[Items from a dataset]
· · · · · · ·
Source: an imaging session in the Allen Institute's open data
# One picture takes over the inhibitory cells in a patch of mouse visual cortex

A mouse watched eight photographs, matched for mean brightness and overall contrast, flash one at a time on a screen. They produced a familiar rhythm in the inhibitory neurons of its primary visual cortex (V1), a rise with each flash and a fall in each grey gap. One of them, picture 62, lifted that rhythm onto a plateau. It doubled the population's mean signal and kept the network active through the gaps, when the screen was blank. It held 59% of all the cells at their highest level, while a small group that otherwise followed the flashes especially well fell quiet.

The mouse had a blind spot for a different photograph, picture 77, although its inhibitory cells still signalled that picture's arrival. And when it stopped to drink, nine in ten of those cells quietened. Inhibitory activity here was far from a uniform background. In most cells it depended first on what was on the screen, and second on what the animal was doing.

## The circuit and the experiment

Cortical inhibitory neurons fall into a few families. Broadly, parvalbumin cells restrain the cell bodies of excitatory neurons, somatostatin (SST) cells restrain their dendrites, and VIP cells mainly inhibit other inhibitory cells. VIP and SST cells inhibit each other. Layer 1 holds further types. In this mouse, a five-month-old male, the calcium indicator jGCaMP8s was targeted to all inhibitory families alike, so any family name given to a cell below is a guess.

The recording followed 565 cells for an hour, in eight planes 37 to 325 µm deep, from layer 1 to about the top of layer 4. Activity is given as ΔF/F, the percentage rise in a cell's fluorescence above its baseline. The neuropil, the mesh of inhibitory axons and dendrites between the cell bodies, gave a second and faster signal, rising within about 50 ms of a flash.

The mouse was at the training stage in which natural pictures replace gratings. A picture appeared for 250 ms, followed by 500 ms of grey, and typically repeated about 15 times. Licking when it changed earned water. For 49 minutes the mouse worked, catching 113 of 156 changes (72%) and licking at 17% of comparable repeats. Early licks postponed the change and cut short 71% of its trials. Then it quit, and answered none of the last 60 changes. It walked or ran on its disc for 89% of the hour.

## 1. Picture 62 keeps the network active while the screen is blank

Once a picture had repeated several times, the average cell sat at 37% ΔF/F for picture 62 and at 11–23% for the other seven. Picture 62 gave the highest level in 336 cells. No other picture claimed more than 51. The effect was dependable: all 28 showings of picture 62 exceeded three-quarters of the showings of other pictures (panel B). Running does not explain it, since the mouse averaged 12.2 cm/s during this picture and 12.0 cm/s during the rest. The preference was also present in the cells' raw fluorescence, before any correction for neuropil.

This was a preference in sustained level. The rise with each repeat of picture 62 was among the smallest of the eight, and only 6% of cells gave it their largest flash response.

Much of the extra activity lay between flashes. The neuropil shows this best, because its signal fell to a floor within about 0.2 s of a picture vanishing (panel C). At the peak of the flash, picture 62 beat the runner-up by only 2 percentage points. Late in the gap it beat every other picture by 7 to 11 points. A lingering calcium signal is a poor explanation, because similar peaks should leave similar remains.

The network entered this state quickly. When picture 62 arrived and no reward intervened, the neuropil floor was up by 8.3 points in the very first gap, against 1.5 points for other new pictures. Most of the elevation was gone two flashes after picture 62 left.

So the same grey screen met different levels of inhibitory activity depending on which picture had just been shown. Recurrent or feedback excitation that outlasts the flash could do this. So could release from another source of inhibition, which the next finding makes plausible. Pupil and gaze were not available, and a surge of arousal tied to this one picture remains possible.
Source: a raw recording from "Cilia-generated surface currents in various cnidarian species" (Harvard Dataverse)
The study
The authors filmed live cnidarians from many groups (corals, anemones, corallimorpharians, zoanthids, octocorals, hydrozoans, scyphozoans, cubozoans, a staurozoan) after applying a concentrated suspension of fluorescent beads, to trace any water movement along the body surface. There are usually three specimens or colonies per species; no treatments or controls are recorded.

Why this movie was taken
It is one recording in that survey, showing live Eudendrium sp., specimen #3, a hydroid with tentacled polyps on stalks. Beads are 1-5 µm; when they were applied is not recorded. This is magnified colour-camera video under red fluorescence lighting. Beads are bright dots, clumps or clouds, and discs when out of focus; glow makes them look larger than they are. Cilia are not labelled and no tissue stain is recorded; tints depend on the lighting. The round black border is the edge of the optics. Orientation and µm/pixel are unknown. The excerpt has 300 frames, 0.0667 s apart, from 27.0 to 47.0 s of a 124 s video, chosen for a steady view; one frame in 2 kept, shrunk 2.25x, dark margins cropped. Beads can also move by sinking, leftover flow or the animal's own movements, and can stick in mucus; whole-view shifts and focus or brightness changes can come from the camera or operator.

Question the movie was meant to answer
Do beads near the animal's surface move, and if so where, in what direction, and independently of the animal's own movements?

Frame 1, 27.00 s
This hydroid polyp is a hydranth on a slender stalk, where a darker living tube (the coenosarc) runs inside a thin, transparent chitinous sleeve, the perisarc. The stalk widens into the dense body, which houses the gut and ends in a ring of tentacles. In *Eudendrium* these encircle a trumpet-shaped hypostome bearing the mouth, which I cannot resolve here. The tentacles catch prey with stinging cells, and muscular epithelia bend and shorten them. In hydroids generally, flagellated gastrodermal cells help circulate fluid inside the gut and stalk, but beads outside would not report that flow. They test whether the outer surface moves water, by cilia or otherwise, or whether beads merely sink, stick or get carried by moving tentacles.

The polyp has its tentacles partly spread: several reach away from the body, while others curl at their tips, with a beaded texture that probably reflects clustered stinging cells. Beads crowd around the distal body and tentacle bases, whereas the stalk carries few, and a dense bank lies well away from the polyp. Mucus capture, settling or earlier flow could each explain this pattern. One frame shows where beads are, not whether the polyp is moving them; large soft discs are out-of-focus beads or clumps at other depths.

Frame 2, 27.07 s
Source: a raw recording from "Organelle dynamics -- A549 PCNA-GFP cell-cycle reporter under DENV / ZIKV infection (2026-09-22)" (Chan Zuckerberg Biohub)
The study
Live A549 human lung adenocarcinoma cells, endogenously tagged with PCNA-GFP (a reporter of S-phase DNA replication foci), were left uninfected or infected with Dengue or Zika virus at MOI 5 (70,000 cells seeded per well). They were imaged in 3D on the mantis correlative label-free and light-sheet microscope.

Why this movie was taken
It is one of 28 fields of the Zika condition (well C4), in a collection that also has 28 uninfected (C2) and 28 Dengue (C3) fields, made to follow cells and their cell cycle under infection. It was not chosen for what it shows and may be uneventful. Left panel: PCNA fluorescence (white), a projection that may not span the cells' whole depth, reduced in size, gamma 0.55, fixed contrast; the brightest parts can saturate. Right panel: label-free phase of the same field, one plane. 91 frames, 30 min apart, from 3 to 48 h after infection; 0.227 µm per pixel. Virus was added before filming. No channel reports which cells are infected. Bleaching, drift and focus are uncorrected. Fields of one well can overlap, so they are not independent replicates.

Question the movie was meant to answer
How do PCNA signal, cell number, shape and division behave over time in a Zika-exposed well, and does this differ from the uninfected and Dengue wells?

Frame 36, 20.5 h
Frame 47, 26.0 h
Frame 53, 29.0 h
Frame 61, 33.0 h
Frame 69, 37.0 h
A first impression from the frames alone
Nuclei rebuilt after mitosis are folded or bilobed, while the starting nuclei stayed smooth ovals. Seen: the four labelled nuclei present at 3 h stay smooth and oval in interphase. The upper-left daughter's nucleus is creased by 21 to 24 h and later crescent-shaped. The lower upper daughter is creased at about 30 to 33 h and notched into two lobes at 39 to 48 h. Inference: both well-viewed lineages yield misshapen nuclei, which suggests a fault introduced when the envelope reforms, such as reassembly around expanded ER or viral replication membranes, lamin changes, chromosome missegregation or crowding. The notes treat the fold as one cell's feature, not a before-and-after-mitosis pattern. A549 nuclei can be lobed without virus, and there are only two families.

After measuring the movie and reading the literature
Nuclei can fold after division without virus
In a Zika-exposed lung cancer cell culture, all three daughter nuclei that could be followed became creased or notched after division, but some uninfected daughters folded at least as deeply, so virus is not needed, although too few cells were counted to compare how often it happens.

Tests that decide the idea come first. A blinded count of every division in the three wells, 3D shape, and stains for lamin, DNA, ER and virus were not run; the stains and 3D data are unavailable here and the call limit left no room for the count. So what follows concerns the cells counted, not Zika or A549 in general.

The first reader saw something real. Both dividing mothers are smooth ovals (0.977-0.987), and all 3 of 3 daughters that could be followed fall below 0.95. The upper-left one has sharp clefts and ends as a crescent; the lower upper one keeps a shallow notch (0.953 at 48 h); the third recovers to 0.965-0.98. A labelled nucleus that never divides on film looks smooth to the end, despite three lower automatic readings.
· · · · · · ·
# THE TASK
Reproduce the lines of the entries above from the one with "Frame 47, 26.0 h" to the one with "Frame 69, 37.0 h", both included, exactly and without any other line.

# TASK SOLUTION
Frame 47, 26.0 h
Frame 53, 29.0 h
Frame 61, 33.0 h
Frame 69, 37.0 h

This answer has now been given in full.